Students were given two sheets of paper. They cut out simple shapes on one sheet. For instance the woman seated in front of me cut out a leaf shape. The negative shape, or the paper outside the leaf shape, was placed on a sheet of Plexiglas and a brayer was used to roll the ink onto the Plexiglas. When the paper was removed, only the leaf shape was inked. Q tips were used to smear and remove some ink to add texture. The positive leaf shape was then placed over the inked leaf shape and a new color ink was rolled down. When the paper was removed the printing plate was ready. A clean sheet of paper was lightly spritzed with water and placed on top of the printing plate. The plate was rolled under pressure. Then came the reveal, as the paper was pealed off. Mono means there was only one print made. One student went so far as to print a rendition of the human brain. There is an undeniable childish delight when the print is finally seen.
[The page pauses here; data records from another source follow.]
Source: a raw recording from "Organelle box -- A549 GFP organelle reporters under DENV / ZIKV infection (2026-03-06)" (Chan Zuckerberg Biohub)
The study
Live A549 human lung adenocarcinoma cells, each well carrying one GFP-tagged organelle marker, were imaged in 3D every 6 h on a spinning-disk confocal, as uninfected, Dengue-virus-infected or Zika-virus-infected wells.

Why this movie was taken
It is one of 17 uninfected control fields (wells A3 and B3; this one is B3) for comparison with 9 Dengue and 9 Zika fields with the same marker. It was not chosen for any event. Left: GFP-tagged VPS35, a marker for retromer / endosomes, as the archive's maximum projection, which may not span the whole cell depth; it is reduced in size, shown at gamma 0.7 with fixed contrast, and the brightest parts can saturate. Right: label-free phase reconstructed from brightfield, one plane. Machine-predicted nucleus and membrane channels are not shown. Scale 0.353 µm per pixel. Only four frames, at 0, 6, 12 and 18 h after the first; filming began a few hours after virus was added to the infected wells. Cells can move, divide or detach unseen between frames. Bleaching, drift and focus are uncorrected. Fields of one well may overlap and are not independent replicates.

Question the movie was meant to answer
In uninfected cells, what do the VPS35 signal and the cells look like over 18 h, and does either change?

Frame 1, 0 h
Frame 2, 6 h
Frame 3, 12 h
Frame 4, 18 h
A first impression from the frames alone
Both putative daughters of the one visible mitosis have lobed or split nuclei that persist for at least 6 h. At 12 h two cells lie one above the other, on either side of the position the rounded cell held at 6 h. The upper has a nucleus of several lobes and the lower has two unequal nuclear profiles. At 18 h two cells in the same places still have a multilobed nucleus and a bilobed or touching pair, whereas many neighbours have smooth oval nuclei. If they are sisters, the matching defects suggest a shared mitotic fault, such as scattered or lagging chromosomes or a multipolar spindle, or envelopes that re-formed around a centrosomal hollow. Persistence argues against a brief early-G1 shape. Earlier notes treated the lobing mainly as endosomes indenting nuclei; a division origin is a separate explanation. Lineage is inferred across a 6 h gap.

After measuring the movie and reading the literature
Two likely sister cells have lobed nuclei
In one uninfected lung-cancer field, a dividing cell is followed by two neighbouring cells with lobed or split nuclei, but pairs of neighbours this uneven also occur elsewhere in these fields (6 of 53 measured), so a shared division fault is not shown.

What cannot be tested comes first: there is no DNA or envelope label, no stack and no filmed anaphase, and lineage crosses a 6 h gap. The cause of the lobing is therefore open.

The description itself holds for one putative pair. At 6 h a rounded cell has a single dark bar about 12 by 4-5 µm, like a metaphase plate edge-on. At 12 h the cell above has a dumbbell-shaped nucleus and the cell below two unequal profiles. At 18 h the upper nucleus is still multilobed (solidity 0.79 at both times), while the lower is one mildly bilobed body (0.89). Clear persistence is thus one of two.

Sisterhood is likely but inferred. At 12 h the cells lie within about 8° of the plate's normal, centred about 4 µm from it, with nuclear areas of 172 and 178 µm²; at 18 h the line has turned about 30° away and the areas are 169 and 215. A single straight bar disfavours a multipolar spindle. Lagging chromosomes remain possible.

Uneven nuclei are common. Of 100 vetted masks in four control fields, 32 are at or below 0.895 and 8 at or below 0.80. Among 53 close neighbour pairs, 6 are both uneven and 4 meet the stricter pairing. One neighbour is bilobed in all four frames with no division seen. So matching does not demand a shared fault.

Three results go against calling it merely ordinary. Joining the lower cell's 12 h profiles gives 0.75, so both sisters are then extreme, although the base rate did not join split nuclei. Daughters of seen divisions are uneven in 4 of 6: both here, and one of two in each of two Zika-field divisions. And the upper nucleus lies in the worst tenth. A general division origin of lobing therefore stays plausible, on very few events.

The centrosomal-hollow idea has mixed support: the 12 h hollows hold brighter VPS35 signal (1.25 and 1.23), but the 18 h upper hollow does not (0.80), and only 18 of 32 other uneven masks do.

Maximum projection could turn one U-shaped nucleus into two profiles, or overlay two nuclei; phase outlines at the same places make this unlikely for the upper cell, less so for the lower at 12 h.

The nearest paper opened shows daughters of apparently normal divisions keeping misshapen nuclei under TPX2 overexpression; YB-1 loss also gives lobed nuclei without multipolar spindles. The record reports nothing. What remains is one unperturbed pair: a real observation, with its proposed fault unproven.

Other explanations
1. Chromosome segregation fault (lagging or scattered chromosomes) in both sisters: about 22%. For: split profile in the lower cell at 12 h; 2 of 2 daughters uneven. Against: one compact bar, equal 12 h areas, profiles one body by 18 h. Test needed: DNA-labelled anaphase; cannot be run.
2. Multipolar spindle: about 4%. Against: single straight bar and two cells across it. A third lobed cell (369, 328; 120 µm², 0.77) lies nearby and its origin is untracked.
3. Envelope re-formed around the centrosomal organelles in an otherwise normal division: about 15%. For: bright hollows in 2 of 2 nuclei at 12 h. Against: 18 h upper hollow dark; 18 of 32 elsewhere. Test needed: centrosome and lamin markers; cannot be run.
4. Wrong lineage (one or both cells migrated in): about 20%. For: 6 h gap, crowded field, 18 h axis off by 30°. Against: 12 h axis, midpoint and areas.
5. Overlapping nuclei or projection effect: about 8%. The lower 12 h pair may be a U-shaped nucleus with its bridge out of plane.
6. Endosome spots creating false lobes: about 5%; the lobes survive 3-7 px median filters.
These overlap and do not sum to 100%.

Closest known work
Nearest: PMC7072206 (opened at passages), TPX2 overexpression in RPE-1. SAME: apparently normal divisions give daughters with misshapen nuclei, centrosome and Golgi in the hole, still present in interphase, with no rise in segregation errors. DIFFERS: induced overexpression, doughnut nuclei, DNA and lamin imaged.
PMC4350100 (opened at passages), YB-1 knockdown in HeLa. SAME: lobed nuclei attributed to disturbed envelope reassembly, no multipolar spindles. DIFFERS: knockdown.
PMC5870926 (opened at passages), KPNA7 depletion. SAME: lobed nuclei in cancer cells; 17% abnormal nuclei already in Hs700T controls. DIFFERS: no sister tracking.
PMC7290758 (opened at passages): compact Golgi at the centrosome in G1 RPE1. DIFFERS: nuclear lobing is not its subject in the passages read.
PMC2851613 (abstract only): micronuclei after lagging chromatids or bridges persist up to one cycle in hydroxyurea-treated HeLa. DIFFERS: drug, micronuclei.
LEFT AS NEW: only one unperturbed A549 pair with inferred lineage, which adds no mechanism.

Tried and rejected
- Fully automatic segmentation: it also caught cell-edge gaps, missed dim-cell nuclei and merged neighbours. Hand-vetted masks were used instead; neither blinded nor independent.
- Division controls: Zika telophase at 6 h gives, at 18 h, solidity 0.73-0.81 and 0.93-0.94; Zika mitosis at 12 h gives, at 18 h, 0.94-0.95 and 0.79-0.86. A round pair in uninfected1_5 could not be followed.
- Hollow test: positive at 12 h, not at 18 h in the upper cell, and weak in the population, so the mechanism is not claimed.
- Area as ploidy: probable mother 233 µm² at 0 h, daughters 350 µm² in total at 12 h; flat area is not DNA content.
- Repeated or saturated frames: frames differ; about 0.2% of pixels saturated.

Printmaking is not just for kids! The museum has set up its own print studio. Enjoy coffee and pastries in the morning while you create your own art prints, . No previous experience is necessary. Cost is just $12 per person. Each class will have a different focus.

You have one more opportunity to create art and treat yourself to something new!

Get up bright and early July 17, 9-10:30am, with coffee and pastry.